Repeated dosing with risperidone, an antipsychotic drug used to treat disorganized or psychotic thinking, was effective in blunting the euphoric highs associated with cocaine use in nine human volunteers.

The subjects treated with low doses of risperidone for 5 days prior to receiving intravenous (IV) cocaine reported perceiving less of a high than they did from the same amount of IV cocaine received prior to the risperidone pretreatment. The scientists from the UCLA School of Medicine who conducted the study say that risperidone reduced the high a significant but modest degree, about 15 percent.

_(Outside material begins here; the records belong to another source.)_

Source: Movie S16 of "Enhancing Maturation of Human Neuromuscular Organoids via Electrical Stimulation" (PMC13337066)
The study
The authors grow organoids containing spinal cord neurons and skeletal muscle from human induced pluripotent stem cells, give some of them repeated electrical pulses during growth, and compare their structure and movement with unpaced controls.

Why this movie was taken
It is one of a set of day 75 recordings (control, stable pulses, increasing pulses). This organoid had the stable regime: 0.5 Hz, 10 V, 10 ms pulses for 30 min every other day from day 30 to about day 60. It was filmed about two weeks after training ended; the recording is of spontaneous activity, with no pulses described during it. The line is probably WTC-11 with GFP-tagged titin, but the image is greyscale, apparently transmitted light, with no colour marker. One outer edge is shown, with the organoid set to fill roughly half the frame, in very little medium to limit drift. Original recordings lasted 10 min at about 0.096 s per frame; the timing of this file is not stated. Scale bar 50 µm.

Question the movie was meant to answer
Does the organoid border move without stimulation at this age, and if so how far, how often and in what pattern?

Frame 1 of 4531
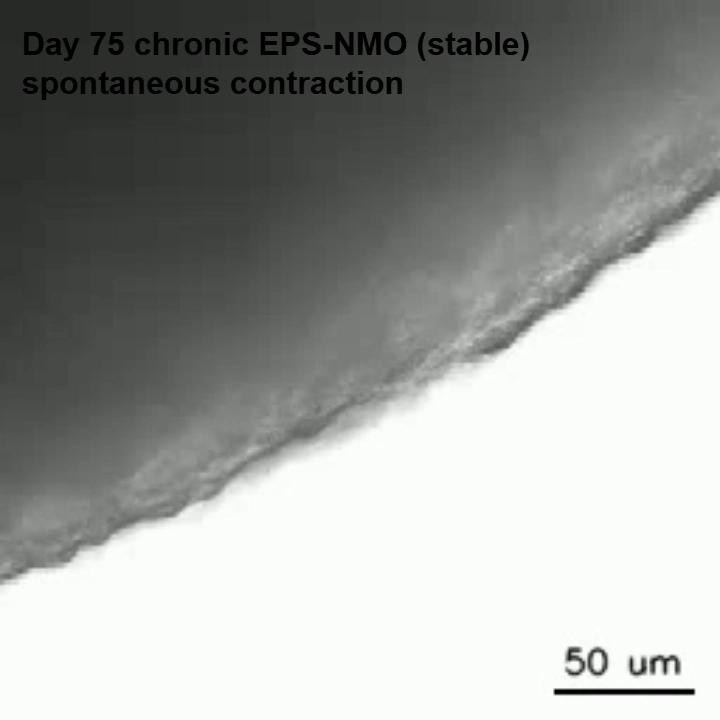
This human neuromuscular organoid holds spinal cord neurons and skeletal muscle grown together from the same stem cells. In related organoids, motor neurons form neuromuscular junctions and release acetylcholine onto muscle fibres. The fibres depolarise, the sarcoplasmic reticulum releases calcium, and myosin pulls on actin so that the sarcomeres shorten, with titin acting as their molecular spring. Spinal interneurons can make the motor neurons fire in bursts, so that fibres contract together. Immature fibres can also twitch without nerve input, so motion alone will not identify the trigger.

The tissue was paced every other day until about two weeks ago and is now unstimulated. The movie therefore asks what activity it generates by itself, using the border as a readout: fibres shortening beneath it should pull it, and elastic tissue should return it.

At this starting point the organoid is compact and its margin continuous. The interior is thick enough to block most light, while the thinner rim shows fine texture and an irregular, gently scalloped outline; the soft fringe outside part of it is probably tissue at another depth. Individual fibres, neurons and junctions cannot be resolved. One frame cannot show whether the muscle is relaxed or contracting, so this border position is simply the reference.

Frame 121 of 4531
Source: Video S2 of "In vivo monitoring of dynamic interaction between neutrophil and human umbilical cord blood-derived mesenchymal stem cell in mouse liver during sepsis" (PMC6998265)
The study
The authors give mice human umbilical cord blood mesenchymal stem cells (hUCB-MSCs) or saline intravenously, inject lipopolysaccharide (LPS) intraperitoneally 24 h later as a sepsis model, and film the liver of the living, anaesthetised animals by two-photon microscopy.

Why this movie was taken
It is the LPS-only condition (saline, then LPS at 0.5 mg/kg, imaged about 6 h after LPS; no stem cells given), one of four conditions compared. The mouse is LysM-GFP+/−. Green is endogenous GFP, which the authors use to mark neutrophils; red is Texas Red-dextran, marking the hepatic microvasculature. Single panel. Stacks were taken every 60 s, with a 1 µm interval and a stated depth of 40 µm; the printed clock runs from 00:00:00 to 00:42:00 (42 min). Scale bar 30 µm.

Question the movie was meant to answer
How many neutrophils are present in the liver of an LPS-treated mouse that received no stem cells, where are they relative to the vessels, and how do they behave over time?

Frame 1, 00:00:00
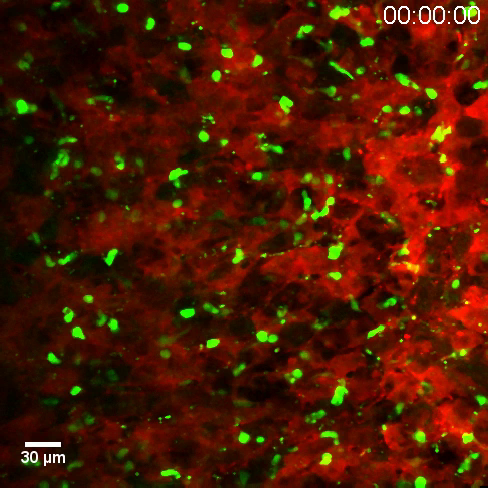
The liver's sinusoids are narrow, low-pressure capillaries that carry portal and arterial blood between plates of hepatocytes. Kupffer cells and fenestrated endothelium line them and screen that blood for microbial products. In other studies, LPS sensed through TLR4 makes these cells release cytokines and makes the sinusoid sticky, largely through endothelial hyaluronan binding CD44 on neutrophils, so neutrophils lodge in the capillaries themselves, with little need for selectin-mediated rolling. This movie asks how many accumulate, where, and whether they stay or crawl when no stem cells were given.

About six hours after LPS, the liver already holds many neutrophils: dozens of bright LysM-GFP cells, mostly about 10 µm across, are scattered singly or in small groups across roughly 0.4 mm of tissue. Many are compact, while others are elongated or irregular, as expected of cells squeezed in sinusoids or crawling, though one frame cannot separate these. Some dimmer cells may be deeper neutrophils or LysM-expressing monocytes and macrophages. Texas Red-dextran outlines dark, hepatocyte-sized islands but is hazy rather than confined to crisp channels, perhaps from out-of-focus signal or dextran passing into the space of Disse. Neutrophils lie over both bright and dextran-poor areas, so overlap alone does not establish whether they are inside vessels.

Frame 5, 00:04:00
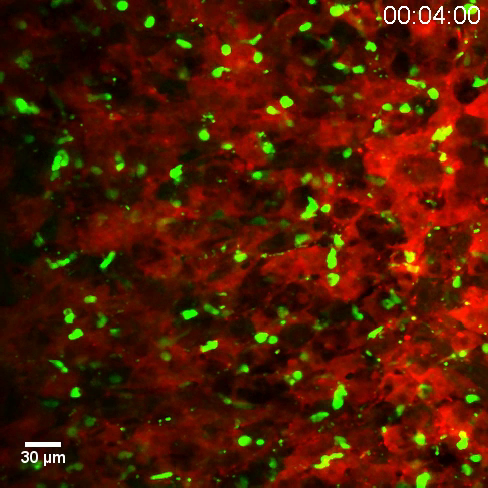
Between 0 and 4 min the neutrophils are mostly held in place while a minority actively crawl, so this is an adherent, living population rather than one passing with the blood. Many compact cells, including touching pairs, stay within a few micrometres of their starting points, and the hepatocyte-sized islands barely shift, so the movement is the cells' own. Near the centre, an elongated body beside a dextran-poor island separates into a rounded cell and a part that joins its neighbour, suggesting that it was two neutrophils in contact. Another neutrophil emerges from against a compact cell and moves roughly 10 µm away over about 3 min, a plausible pace for actin-driven crawling and far slower than blood flow. A thin cell meanwhile shortens into a compact one, as when a crawling neutrophil retracts its rear.

One neutrophil appears by 2–3 min and another fades, so recruitment and loss cannot be told from movement in depth. Overall numbers look similar.

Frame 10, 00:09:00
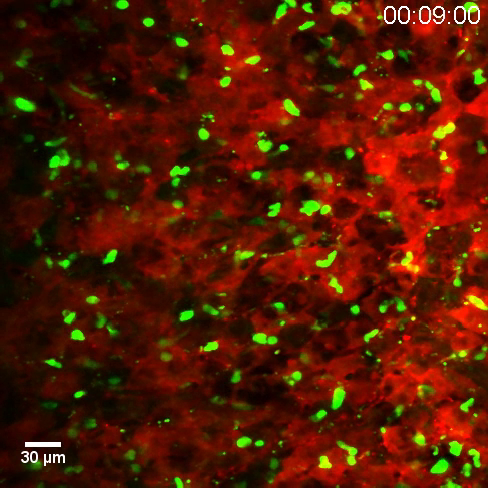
Neutrophils keep searching the liver locally, with crawling cells making and breaking contacts while others stay anchored beside stable hepatocyte islands. Near the upper edge, two separate neutrophils press together at 5 min and are coming apart from 7 min, so contact need not mean lasting capture. Another pair closes up as the smaller cell slips beneath its rounder neighbour, leaving a single elongated outline by 9 min, probably overlap in a narrow space.

The clearest directed movement is near the lower edge, where neutrophils approach one small dextran-poor patch. A large one crawls about 20 µm toward it between 4 and 9 min, another enters behind it from outside the field, and a third pulls its trailing end out of dextran-rich tissue and rounds up at the patch. A shared local cue, such as a damaged cell or chemokine, could draw them, though crowding in connecting channels is also possible.

Elsewhere paths show no common direction. Two central neutrophils come into view over minutes, which fits crawling from deeper tissue better than sudden arrest from flow.

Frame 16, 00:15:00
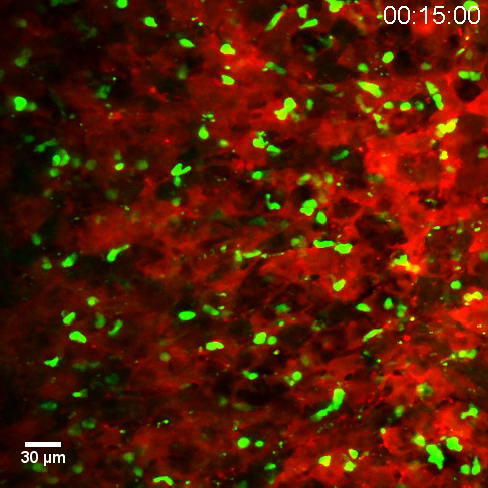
Neutrophils assemble into a first small cluster while others keep remodelling their contacts. Near the lower edge, the cells that had approached the dextran-poor patch meet from 10 min and fuse into one ragged mass of nearly 300 µm² by 11-12 min, several cells' worth. The mass opens partly by 14-15 min but its members stay beside the patch. Their approach from opposite sides resembles the start of a small swarm, although no cells from farther away turn toward it.

Low in the tissue, two neutrophils that were apart at 9 min meet end to end by 10 min and form one curved outline that persists to 15 min, probably following the bend of a sinusoid. Near the centre the opposite happens: an elongated neutrophil becomes broad and irregular at 12-13 min, then two bodies lie in line from 14 min. Either an overlapping pair separated or a second cell crawled in from another depth.

Some neutrophils stay put meanwhile: a short row along a dextran-poor island barely moves for 6 min, close to others that stretch and retract. The same inflamed liver therefore supports arrest, crawling and local gathering, probably through patchy adhesion and chemokine cues.

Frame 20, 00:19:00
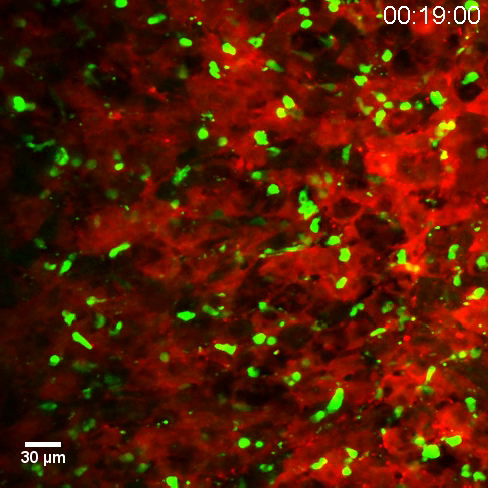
Neutrophils are switching between stretched and compact shapes, as adherent cells do when they crawl through narrow spaces. In the centre, a short rod-shaped cell draws out along the border of a dextran-rich area into a strand roughly 40 µm long by 19 min. It lies beside a thin beaded line that has been there since 0 min and does not move with it. This could be one neutrophil squeezing along a sinusoid or two overlapping end to end; the border position suggests a vessel wall but does not prove it. Nearby, an L-shaped neutrophil rounds up by 16 min, then shifts only about 6 µm by 19 min.

Contacts keep loosening. The two central cells in line part as one turns and the other shortens, and an upper doublet resolves into two bodies by 17 min. The curved outline low in the tissue is now pinched into unequal parts, supporting its origin as two cells. Meanwhile a dim body brightens above a central neutrophil from 17 min and joins it in a ragged outline, probably a cell arriving from another depth or a protrusion.

New neutrophils also come into view near the right edge from 17 min. The small cluster near the lower edge holds together, but the field as a whole is not converging on one focus.

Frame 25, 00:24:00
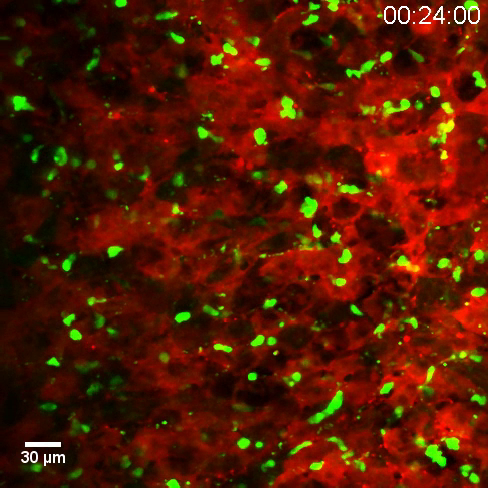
Neutrophils are crawling along the borders of hepatocyte-sized islands, and one now gives the clearest path so far. Starting as an elongated body beside a dextran-poor island, it stretches at 20 min, bends under the island by 22 min, draws out thinly at 23 min and is compact again at 24 min. It covers about 30 µm in 5 min, so roughly 6 µm/min, probably by actin-driven protrusion and rear contraction. A path that follows the island's edge fits a sinusoid, although the hazy dextran cannot exclude the space just outside it.

The central strand behaves like a second traveller. Its body slides on along the dextran-rich border past the fixed beaded line, then dims by 23-24 min, probably as it changes depth. The line is left as it was, so that line is not something this cell shed.

The ragged central neutrophil extends toward a dextran-rich border at 21-22 min, then appears compact, through retraction or departure of a second cell. In the upper right, one outline separates into two bodies by 24 min, the lower near neutrophils overlapping bright dextran; nearby, another joins an almost stationary neighbour. The lower-edge cluster stays in place, while most other exchange remains local.

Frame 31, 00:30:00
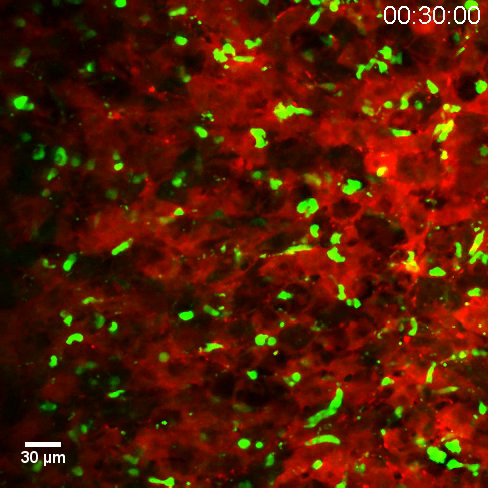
Neutrophils are gathering at more than one place on the dextran-rich side. Near the right edge, where a few had appeared earlier, an elongated neutrophil moves in from outside the field from 27 min and lies beside the others by 29-30 min, roughly doubling the bright GFP area there since 24 min. Near the lower edge, a body about 20 µm from the cluster stretches toward it at 29-30 min. Shared channels, local adhesion or a short-range chemoattractant could each explain this.

Along the central dextran-rich border, dim bodies on the stretch where the strand faded brighten and form one slender outline by 29-30 min. The original neutrophil returning to the imaged depth or a follower would explain this, so repeated use of one route is possible but unproven.

In the upper right, a dim body below a short row brightens from 26 min and is an elongated cell by 29 min, while another builds up within the brightest dextran area. This again favours crawling from another depth over sudden arrest from flow, and overlap with dextran still does not prove an intravascular position. An upper central cluster of lobes extends sideways from 26 min, probably as one member crawls off. Low in the tissue, the curved pair stays in place for all 6 min.

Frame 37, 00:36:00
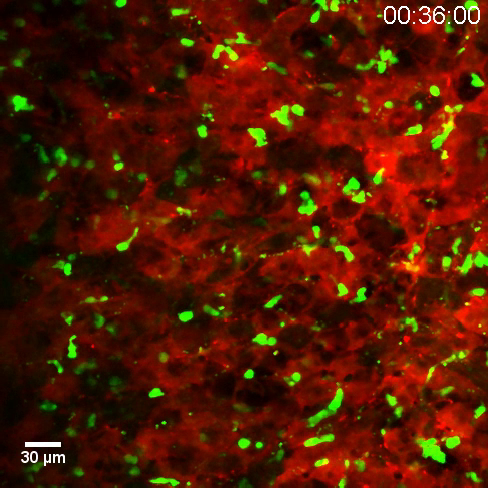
Neutrophils join existing groups while single cells alternate fast crawls with arrest. Near the lower edge, the front of the body that was stretching reaches the cluster at 31-32 min and merges, leaving its rear part behind as a separate cell. The largest mass there roughly doubles in area between 30 and 35 min, so this cluster gains at least one member from about 15-20 µm away. At the right edge, several elongated neutrophils now lie side by side, as cells would in parallel channels or packed along one surface. Farther cells show no common turn toward either group.

In the lower left, one neutrophil moves steadily about 30 µm sideways between 31 and 34 min, thin on the way, then becomes compact and stays put to 36 min. At roughly 10 µm/min this is still a crawling pace, and the stop is probably firmer adhesion or a local cue. The curved pair low in the tissue has meanwhile kept its place since 10 min, so holding can far outlast such pauses.

Near the centre, one broad outline stretches from 31 min and by 36 min is two bodies, the lower against the rim of a dextran-poor island. The large cell beside it also becomes two-lobed, probably an overlapping pair shifting apart. The slender body on the dextran-rich border contracts to a small, dimmer one.

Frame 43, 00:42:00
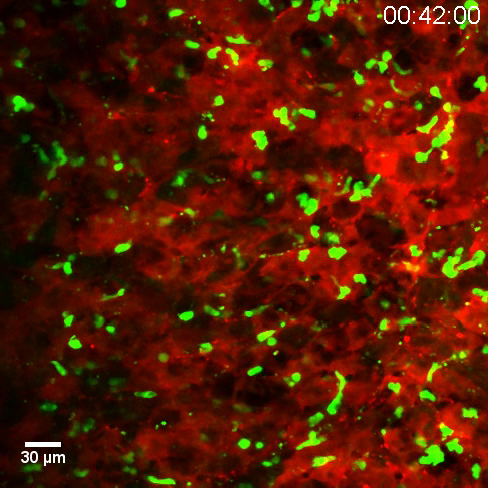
Neutrophils end the movie more abundant in view and more clustered than they began. Bright GFP area rises by about a fifth in these last 6 min, through recruitment, entry from the side or movement into the imaged depth. At the right edge, the side-by-side cells and their neighbours meet from 38 min and form one branched mass by 39-40 min. Right of centre, a neutrophil stretches out of the brightest dextran area and reaches a group beside a dextran-poor island by 40 min. In the upper right, another appears at 37-38 min and links by a thin process to cells along a dextran-rich strip. Gathering is thus happening at several sites at once.

Clusters also lose members: an elongated cell separates from the lower-edge mass by 40 min, and an upper-right cluster loosens. The curved pair low in the tissue finally parts by 41-42 min, one cell drawing out a thin process.

The lower-left neutrophil that had paused thins and goes back the way it came, about 27 µm by 40 min, then turns forward again. Its arrest was reversible and its direction not fixed, which fits patrolling along one channel. Another creeps about 14 µm along the rim of a dextran-poor area over 6 min, and an upper central curved neutrophil rounds up by 39-40 min. Hazy dextran leaves positions relative to vessel walls unresolved.

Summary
LPS turns the sinusoids into surfaces that hold neutrophils, in other studies largely through endothelial hyaluronan and CD44, without a need for rolling [PMC4330908]. Here, about 6 h after LPS, the liver already holds roughly 60-70 bright LysM-GFP bodies at 0 min, spread across about 0.4 mm of tissue. Most move less than 5 µm in the first 4 min. Others alternate arrest with crawling at about 6-10 µm/min, probably by actin-driven protrusion and rear contraction. One follows the edge of a hepatocyte-sized island at 19-24 min. Another crosses about 30 µm at 31-34 min, stops, then retraces its path by 40 min, so patrolling can reverse.

Over 42 min the bright GFP area grows by a third to two-thirds, depending on the brightness cut-off, mostly through merged groups on the dextran-rich side; dim fixed structures keep their brightness. A lower-edge cluster forms at 4-12 min as neutrophils approach a dextran-poor patch from opposite sides, and gains a neighbour at 31-32 min. A right-edge group builds from 17 min and forms a branched mass by 39-40 min. Attraction looks short-range: distant cells do not turn toward one focus.

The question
This movie answers it partly. Neutrophils are abundant throughout: about 70 separate bright bodies at 0 min and about 80 at 42 min by one fixed cut-off, an undercount once cells merge. In the study's unstimulated control movie the same cut-off finds only about 10, though one field from each animal and unknown display settings make this a rough comparison. Behaviour is the clearest part: prolonged arrest, intermittent crawling, changing contacts and local clustering. Position is unresolved. Cells lie over dextran-rich areas and beside dextran-poor islands, and some paths follow island borders, which suggests sinusoids. Dextran fills much clearer channels in the control, so the haze here could be leak, depth or labelling; it prevents separating intravascular cells from those outside vessels. The effect of leaving out stem cells cannot be read from this movie.

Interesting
1. Clusters grow in parallel. Groups at the lower edge, right edge, right of centre and along a dextran-rich strip are all larger at 42 min than at 0 min. In damaged tissue, neutrophils can organise swarms through LTB4 they release themselves [PMC7372224]; small swarms could be starting here, or cells could be crowding in sticky sinusoids. Confidence is high for growth of visible groups, low for cause. Three-dimensional tracking with LTB4-receptor blockade would test this.

2. Some cells never leave. A low central pair and a compact cell left of centre stay within about 7 µm from 0 to 42 min. They could be firmly arrested neutrophils or LysM-expressing macrophages. Confidence is high for immobility, low for identity. Ly6G and F4/80 labelling, then CD44 blockade, would separate these.

3. A fixed beaded line runs beside a crawling route. It is present at 0 min and unchanged at 42 min, while a neutrophil slides past it at 15-23 min, so that cell did not leave it. It may be older neutrophil fragments, a macrophage process or autofluorescence along a vessel. Confidence in its nature is low. GFP-negative controls, spectral imaging and an endothelial label would help.

Previous studies using a single dose of dopamine antagonists failed to reduce the perceived effects of cocaine. The UCLA scientists concluded that repeated dosing, rather than a single treatment, may be necessary. Medications such as risperidone block specific dopamine and serotonin receptors, elements of the brain circuitry that are thought to play a role in the perception of pleasure and in craving.

  • WHAT IT MEANS: Although risperidone effectively blocked dopamine receptors, there was only a modest reduction in cocaine-induced euphoria, suggesting that mechanisms other than those receptors may be important in drug induced euphoria. A better understanding of the neurochemical basis for stimulant-based euphoria is critical to the development of better treatments for stimulant addiction.

Lead investigator Dr. Thomas F. Newton published the study in issue 102:3 of Psychiatry Research.